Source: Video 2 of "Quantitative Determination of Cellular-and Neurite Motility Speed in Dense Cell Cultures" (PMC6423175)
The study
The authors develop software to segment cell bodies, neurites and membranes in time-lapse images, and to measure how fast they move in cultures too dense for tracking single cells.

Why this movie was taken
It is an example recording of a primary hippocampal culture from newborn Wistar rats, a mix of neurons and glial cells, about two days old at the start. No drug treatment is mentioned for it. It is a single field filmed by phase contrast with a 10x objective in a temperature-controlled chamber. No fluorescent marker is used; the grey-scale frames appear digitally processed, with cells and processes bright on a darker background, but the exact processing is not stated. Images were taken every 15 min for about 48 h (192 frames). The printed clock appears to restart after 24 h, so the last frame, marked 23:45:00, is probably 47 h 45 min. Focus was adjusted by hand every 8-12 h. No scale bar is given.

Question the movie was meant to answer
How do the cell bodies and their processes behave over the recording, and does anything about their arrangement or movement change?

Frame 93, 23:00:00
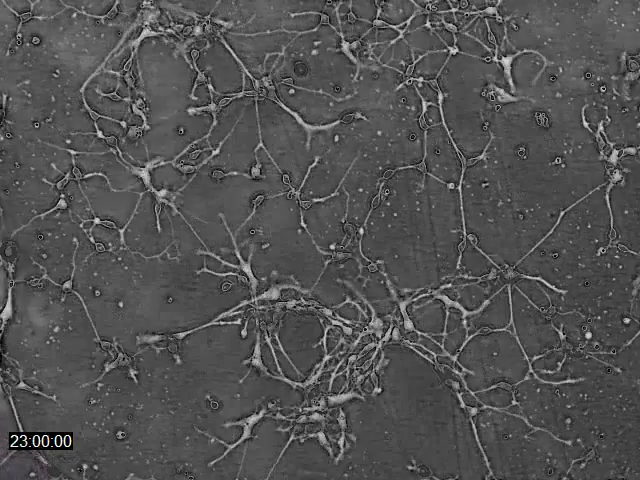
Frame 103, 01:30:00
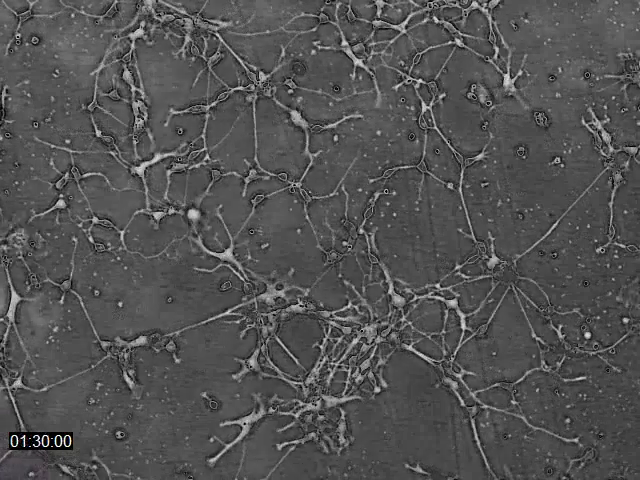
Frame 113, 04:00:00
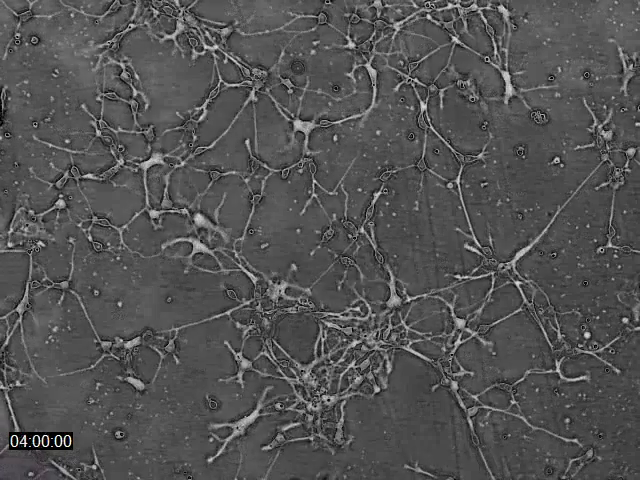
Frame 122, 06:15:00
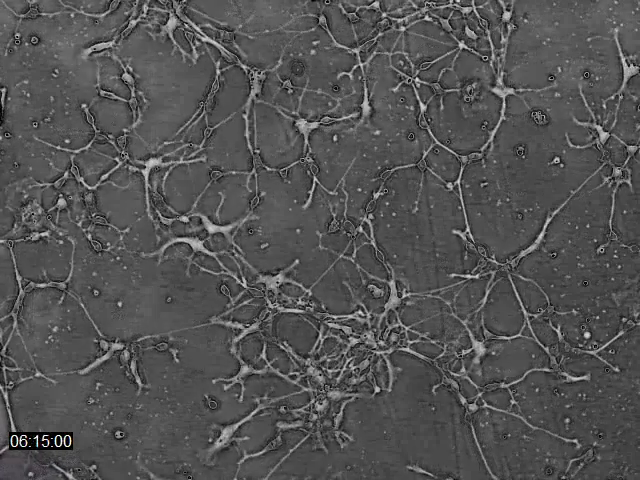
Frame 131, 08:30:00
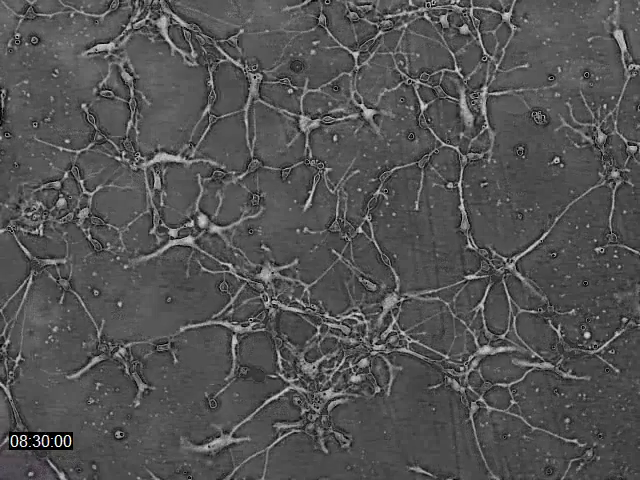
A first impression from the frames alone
A motile cell appears to become a neurite's new anchor. Seen: as the re-spread cell broadens and branches, a neurite that had ended on the plexus comes to end on this cell by about 06:00. Inference: the attachment was probably carried sideways by adhesion and traction. If real, motile glia could physically choose which cells early neurites connect to. Loss of the original neurite with growth of a new one is the alternative.

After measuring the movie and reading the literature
A moving cell may take over a neurite's anchorage
In one case in a young rat hippocampal culture, a thin nerve process shifted sideways as a spreading cell's arm reached it, kept its old attachment for about three to four more hours, then lost it while a short link to the spreading cell stayed; whether the cell pulled it is untested.

Main limits first. This is 1 of 1 neurite in one recording. The proposed cause, pulling by a motile glial cell, cannot be tested here, and two checks went against the finding: the end had not changed at 06:00, and the sideways step on contact is no larger than other steps this neurite makes.

Thin neurites in young hippocampal cultures hang like lines between cell bodies while larger cells crawl among them. Video 3, an enlargement of the same field, lets this one be followed frame by frame. It comes from a small soma. It was held by another motile cell, came free when that cell left (frames 107-108), and by 110-112 ended on a bead on strands to the plexus. The stated starting point is right but brief.

The re-spreading cell's arm arrives at frames 117-119. The neurite shifts toward it by 21.7 Video 3 pixels at a low point and 1.6 near the soma. Drift is negligible. Against the ten frames before, the move is large, but over frames 60-117 the same neurite made steps of similar size, including +14 px on release from the first cell. The size therefore does not show pulling. What remains is the timing, the graded shape, and that the neurite stays at the arm.

At 06:00 the neurite still crosses the arm to its old bead. A second arm then grows along it. The far segment stays above a control strip until frame 132 and is at control level by 133-134, about 09:00. The shaft is never lost in frames 108-123, so loss with regrowth is unlikely. A short link between soma and cell is seen in 14 of 15 sampled frames from 136 to 192 (unclear at 152), though it may include a side branch of the motile cell.

Seen: arrival, shift, double attachment, late loss, lasting link. Inferred: adhesion. Untested: traction, cell types, causation of the late loss.

The paper reports bulk movement and shows this place in Fig 7C without comment; Figs 2, 3, 6 and 8 and the supplement add nothing. The nearest opened paper, PMC5478281, already shows axon shafts adhering, zippering and being pulled by protrusions. What is left is a different partner and the order of events, seen once. Searches were limited to abstracts.

A decisive test would film labelled neurons and glia every minute, count contacts with and without shifts, and repeat with glial depletion or myosin inhibition.

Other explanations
(a) Neurite lost and regrown: AGAINST, continuous shaft at frames 108-123. 0.05.

(b) Pure crossing in projection: FOR, the neurite is seen beyond the arm to the old bead until about 128-132, and similar steps occur without M2. AGAINST, it stays bent at the arm and the link lasts to frame 192. 0.2 as the whole account; correct for 06:00 taken alone.

(c) Neurite straightens under its own tension, or is moved by its other attachments: FOR, kink at 110-117 straightens at 117-118, +14 px step on release from M1 and earlier large steps. AGAINST, timing at M2 contact and maintained position. 0.3, compatible with later adhesion.

(d) Final link is an M2 side branch touching the soma: FOR, branch at 126-132, unclear frame 152. AGAINST, a thin soma link coexists beside the branch. 0.3.

(e) Drift or processing artefact: AGAINST, drift small, debris fixed. <0.03.

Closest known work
Nearest, opened in passages: PMC5478281 (eLife 2017). Axon shafts in olfactory explant culture zipper and unzipper by adhesion against tension; lateral protrusions attach to nearby axons and pull on them; crossings are recognised by no change in axon direction. Same: shaft contact, shift, adhesion and tension. Left as new: the partner is a re-spreading cell's arm in hippocampal culture, and the order contact, double attachment for about 3-3.5 h, loss of the old end (n=1).

PMC5561127 (opened in passages): outside forces move zebrafish cell bodies away from anchored axon tips. Same: forces from other cells shape neurites. Differs: anchor fixed there.

PMC4699001 (abstract only): short report of axon zippering. PMC4024314 (abstract only): close astrocyte process-axon contacts; transfer of an end not described in the abstract. PMC6423175 (source, opened): event not described. Eight queries of titles and abstracts; absence is limited to these.

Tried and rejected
Gated tracker on the main movie locked on a debris peak; replaced by peak listing and Video 3 tracking, whose y=200 value at frame 122 jumps to M2's arm and is not used. The idea that the contact step was exceptional was tested over frames 60-121 and rejected. A second process near (218,205), of M1, that seems to end on M2 after frame 113 is not counted because M2 hides its lower part. How often such events occur, and how often contact produces no shift, was not measured.

▶ **Task details**
Find each line holding the string "single" in the listing above, then copy it.

▶ **Solution for this exercise**
The authors develop software to segment cell bodies, neurites and membranes in time-lapse images, and to measure how fast they move in cultures too dense for tracking single cells.
It is an example recording of a primary hippocampal culture from newborn Wistar rats, a mix of neurons and glial cells, about two days old at the start. No drug treatment is mentioned for it. It is a single field filmed by phase contrast with a 10x objective in a temperature-controlled chamber. No fluorescent marker is used; the grey-scale frames appear digitally processed, with cells and processes bright on a darker background, but the exact processing is not stated. Images were taken every 15 min for about 48 h (192 frames). The printed clock appears to restart after 24 h, so the last frame, marked 23:45:00, is probably 47 h 45 min. Focus was adjusted by hand every 8-12 h. No scale bar is given.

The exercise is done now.